# What the task asks:
Once the line holding "At that junction, the" is found in the listing below, write it out and each later line exactly, up to and including the one holding "Frame 78, 78 min".
--- --- ---
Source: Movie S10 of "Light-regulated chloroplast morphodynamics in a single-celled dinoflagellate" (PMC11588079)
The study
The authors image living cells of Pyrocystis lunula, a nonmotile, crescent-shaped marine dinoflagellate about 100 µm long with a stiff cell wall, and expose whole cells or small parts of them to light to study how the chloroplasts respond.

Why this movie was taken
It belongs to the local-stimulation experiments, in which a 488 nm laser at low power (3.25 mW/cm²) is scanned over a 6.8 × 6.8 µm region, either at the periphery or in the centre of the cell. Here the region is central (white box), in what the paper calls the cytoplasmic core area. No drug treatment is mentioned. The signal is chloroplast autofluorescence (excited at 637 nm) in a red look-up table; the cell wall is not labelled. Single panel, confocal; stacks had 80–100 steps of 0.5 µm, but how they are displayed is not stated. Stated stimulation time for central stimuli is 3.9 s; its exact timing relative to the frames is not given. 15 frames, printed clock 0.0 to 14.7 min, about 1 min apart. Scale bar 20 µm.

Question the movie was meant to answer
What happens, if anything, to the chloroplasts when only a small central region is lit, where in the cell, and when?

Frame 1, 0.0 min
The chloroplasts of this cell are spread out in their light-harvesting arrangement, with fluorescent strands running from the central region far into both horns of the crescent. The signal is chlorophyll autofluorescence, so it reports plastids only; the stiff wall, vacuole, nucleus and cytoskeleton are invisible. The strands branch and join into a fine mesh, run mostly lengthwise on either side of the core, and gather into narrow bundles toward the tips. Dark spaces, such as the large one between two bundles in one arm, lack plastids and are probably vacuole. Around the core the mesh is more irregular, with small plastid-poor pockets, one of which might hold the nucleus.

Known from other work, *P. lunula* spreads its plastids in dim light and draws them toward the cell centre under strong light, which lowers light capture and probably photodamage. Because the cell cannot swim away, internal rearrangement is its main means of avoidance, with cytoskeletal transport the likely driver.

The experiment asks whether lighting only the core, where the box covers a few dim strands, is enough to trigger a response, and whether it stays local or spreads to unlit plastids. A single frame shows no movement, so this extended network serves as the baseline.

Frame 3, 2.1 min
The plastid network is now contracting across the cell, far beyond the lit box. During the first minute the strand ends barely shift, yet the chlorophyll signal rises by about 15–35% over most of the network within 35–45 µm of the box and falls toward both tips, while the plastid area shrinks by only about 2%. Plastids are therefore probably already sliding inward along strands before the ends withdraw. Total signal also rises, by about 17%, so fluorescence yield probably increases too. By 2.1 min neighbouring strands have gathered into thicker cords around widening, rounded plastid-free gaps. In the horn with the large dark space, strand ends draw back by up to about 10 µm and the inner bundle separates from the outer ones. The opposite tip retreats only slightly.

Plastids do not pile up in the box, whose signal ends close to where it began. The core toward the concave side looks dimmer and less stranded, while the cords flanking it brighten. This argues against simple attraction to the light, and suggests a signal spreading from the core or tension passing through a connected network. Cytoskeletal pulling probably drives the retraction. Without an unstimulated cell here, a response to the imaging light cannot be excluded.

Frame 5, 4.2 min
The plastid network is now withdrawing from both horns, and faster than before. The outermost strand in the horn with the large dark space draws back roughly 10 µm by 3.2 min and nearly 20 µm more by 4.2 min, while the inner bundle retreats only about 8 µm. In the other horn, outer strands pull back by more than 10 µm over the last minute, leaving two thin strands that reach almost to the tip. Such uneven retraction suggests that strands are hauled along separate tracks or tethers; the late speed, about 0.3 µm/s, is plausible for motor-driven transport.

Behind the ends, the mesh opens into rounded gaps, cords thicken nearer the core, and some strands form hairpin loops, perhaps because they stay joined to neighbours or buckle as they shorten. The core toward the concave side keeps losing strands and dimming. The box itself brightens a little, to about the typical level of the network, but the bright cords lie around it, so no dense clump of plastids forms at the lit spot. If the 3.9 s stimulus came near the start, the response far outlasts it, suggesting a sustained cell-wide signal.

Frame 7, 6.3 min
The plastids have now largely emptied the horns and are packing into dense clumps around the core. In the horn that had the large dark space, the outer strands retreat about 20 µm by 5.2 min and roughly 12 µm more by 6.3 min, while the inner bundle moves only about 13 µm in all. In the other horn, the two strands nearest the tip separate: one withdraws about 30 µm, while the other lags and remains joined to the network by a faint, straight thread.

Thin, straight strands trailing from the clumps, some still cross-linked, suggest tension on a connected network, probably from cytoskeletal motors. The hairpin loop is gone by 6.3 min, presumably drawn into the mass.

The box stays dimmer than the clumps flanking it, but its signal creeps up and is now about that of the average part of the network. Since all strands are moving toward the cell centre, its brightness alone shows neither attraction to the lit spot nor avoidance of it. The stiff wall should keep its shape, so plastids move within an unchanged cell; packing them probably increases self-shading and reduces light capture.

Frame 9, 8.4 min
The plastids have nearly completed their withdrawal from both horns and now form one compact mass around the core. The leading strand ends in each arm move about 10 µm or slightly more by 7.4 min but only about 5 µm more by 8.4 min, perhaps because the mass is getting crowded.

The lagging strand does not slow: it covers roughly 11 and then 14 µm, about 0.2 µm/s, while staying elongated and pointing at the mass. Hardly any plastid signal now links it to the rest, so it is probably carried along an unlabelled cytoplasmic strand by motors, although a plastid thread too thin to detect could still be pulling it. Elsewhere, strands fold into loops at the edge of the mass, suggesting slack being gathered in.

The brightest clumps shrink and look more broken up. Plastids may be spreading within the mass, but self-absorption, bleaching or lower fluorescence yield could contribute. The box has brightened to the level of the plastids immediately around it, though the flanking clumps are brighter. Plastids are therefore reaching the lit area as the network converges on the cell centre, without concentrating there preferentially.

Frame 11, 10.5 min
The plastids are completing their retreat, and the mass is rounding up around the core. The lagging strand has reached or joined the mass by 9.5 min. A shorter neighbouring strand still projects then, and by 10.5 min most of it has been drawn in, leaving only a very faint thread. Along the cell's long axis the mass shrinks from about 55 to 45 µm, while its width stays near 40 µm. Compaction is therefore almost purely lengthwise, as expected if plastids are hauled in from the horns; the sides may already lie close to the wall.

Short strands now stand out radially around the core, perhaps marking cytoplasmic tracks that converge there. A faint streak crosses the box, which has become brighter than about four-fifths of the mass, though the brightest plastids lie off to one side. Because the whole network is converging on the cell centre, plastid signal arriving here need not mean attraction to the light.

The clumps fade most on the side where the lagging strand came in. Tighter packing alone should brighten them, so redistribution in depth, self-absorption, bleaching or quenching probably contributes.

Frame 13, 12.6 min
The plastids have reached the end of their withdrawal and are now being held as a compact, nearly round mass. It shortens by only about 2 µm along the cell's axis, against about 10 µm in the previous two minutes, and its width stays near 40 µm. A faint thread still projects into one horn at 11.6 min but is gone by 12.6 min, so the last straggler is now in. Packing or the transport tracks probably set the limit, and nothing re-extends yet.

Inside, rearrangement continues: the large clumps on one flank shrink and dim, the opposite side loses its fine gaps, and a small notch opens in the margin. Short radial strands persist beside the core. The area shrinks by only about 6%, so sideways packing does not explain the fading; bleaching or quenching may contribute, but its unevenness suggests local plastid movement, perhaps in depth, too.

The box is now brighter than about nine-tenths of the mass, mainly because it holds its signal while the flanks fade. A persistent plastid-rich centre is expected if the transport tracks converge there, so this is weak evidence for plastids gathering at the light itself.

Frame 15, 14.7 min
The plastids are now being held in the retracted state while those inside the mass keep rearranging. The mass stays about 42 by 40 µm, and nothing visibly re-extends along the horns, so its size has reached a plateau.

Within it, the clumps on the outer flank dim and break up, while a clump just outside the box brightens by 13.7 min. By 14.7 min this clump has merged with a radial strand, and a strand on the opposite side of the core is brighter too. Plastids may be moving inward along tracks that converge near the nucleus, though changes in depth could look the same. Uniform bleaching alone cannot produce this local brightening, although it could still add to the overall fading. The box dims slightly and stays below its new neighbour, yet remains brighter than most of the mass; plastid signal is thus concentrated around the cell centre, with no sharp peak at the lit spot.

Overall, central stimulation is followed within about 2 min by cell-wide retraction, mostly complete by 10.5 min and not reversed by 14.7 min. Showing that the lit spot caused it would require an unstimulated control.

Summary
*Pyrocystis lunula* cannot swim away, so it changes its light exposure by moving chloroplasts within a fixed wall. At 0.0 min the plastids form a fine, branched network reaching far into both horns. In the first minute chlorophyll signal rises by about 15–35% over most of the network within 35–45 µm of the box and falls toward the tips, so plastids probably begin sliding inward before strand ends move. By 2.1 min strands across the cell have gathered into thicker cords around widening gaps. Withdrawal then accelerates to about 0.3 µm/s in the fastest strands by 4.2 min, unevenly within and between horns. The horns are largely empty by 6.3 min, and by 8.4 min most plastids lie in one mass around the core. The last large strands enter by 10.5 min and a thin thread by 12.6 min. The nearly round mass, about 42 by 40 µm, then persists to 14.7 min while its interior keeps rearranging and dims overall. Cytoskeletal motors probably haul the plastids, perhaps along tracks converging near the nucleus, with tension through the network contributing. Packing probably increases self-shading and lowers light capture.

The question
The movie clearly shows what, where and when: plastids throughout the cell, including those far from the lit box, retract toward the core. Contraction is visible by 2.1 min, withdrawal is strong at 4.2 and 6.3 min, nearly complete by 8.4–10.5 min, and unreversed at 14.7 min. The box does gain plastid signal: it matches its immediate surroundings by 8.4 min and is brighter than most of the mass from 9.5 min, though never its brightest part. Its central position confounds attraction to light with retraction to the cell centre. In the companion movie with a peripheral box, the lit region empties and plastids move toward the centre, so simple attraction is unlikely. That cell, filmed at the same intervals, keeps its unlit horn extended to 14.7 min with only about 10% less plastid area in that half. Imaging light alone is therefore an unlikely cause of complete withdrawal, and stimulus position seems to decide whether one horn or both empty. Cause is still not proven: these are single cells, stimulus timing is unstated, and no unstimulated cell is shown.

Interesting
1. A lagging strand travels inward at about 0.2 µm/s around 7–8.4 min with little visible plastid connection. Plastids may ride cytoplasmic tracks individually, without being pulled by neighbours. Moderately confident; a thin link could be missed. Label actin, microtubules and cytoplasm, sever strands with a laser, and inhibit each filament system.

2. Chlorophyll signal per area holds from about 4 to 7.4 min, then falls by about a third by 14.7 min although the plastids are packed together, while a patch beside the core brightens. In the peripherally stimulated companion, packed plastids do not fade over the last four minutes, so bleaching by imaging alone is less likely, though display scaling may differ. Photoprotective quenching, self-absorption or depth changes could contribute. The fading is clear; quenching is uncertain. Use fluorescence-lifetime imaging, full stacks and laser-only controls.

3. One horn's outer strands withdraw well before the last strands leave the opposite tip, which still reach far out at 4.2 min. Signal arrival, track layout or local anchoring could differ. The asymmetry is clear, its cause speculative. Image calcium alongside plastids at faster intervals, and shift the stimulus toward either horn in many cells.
--- --- ---
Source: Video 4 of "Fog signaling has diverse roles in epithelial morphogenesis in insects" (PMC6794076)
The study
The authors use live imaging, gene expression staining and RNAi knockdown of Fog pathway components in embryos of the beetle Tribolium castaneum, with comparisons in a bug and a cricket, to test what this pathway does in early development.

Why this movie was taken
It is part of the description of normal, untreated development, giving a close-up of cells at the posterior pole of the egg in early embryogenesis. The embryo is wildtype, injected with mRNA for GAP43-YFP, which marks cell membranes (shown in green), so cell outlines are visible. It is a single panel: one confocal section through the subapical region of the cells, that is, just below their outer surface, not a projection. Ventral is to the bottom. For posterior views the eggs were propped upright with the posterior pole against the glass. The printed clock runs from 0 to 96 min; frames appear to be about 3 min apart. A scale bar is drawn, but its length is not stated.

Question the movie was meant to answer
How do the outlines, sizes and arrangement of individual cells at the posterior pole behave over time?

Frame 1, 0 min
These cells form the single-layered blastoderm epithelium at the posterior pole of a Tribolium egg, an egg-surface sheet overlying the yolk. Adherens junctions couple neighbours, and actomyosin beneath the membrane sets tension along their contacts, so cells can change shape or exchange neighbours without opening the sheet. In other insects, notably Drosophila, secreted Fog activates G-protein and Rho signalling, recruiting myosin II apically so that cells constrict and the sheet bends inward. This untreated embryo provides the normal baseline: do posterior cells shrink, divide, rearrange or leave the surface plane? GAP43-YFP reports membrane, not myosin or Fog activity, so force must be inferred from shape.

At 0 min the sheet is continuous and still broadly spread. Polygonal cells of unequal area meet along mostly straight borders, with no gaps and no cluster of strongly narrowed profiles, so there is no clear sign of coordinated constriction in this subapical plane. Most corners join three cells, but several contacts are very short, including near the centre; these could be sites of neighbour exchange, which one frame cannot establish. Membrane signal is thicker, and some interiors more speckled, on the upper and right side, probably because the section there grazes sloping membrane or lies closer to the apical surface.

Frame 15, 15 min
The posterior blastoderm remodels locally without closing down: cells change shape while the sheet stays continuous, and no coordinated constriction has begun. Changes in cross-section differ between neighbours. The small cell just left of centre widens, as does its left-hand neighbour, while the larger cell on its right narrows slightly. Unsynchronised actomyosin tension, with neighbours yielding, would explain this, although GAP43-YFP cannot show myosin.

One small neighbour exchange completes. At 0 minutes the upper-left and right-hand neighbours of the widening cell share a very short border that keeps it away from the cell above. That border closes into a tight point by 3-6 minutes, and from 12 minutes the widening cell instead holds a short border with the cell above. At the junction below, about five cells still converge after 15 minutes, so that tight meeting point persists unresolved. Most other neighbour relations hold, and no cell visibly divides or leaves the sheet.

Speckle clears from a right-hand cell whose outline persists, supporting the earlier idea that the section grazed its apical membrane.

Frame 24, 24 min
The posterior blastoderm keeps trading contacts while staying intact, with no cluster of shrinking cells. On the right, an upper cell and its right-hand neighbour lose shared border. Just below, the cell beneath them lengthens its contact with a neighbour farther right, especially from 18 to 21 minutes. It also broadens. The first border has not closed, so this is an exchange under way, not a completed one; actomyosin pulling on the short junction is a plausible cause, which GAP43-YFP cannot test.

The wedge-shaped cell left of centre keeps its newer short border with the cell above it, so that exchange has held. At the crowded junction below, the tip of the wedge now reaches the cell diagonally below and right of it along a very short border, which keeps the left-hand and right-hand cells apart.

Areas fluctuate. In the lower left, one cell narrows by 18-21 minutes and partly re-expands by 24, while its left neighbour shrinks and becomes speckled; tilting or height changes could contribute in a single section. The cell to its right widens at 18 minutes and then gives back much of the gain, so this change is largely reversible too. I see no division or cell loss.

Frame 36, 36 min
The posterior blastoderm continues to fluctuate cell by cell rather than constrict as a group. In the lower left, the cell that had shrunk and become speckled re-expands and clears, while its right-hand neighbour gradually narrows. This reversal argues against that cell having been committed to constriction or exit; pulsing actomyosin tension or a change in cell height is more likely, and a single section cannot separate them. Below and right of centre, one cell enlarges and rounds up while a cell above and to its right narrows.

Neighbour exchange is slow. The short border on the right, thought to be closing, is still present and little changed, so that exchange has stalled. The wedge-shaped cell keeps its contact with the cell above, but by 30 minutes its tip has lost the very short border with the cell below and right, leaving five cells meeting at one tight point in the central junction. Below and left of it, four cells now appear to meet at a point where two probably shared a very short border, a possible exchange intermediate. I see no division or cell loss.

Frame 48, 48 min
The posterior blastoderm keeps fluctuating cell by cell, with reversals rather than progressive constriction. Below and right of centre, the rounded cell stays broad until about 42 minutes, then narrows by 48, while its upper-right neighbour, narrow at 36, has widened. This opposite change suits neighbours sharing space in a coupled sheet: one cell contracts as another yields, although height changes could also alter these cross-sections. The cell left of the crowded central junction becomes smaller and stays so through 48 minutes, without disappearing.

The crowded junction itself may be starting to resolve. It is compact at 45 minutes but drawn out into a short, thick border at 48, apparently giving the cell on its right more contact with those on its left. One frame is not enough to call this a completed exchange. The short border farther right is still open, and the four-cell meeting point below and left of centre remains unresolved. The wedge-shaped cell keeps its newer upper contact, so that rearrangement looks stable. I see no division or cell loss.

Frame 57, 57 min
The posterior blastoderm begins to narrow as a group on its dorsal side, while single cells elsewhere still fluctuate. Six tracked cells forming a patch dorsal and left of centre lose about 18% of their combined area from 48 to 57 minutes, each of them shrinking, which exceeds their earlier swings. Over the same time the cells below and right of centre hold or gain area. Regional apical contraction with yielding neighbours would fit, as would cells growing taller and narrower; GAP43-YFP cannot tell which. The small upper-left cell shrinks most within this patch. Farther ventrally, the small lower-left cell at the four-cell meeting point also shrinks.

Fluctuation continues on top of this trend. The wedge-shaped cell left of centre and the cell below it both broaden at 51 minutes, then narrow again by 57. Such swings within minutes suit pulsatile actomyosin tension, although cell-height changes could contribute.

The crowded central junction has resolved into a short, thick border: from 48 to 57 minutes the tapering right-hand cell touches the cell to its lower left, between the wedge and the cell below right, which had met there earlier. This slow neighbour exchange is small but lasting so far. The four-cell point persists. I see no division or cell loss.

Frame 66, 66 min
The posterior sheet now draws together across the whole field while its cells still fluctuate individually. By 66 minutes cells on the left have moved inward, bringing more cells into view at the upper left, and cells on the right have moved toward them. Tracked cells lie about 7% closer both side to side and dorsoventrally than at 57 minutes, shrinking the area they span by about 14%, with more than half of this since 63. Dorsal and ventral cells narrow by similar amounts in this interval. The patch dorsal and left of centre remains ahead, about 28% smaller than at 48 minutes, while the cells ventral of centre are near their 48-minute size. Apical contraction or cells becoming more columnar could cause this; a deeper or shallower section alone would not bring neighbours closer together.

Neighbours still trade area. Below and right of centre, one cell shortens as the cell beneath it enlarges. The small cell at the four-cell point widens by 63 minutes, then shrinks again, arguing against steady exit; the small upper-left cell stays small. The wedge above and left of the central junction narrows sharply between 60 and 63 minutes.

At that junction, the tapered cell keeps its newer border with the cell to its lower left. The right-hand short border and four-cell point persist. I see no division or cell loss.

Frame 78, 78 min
--- --- ---
# Answer for the task:
At that junction, the tapered cell keeps its newer border with the cell to its lower left. The right-hand short border and four-cell point persist. I see no division or cell loss.

Frame 78, 78 min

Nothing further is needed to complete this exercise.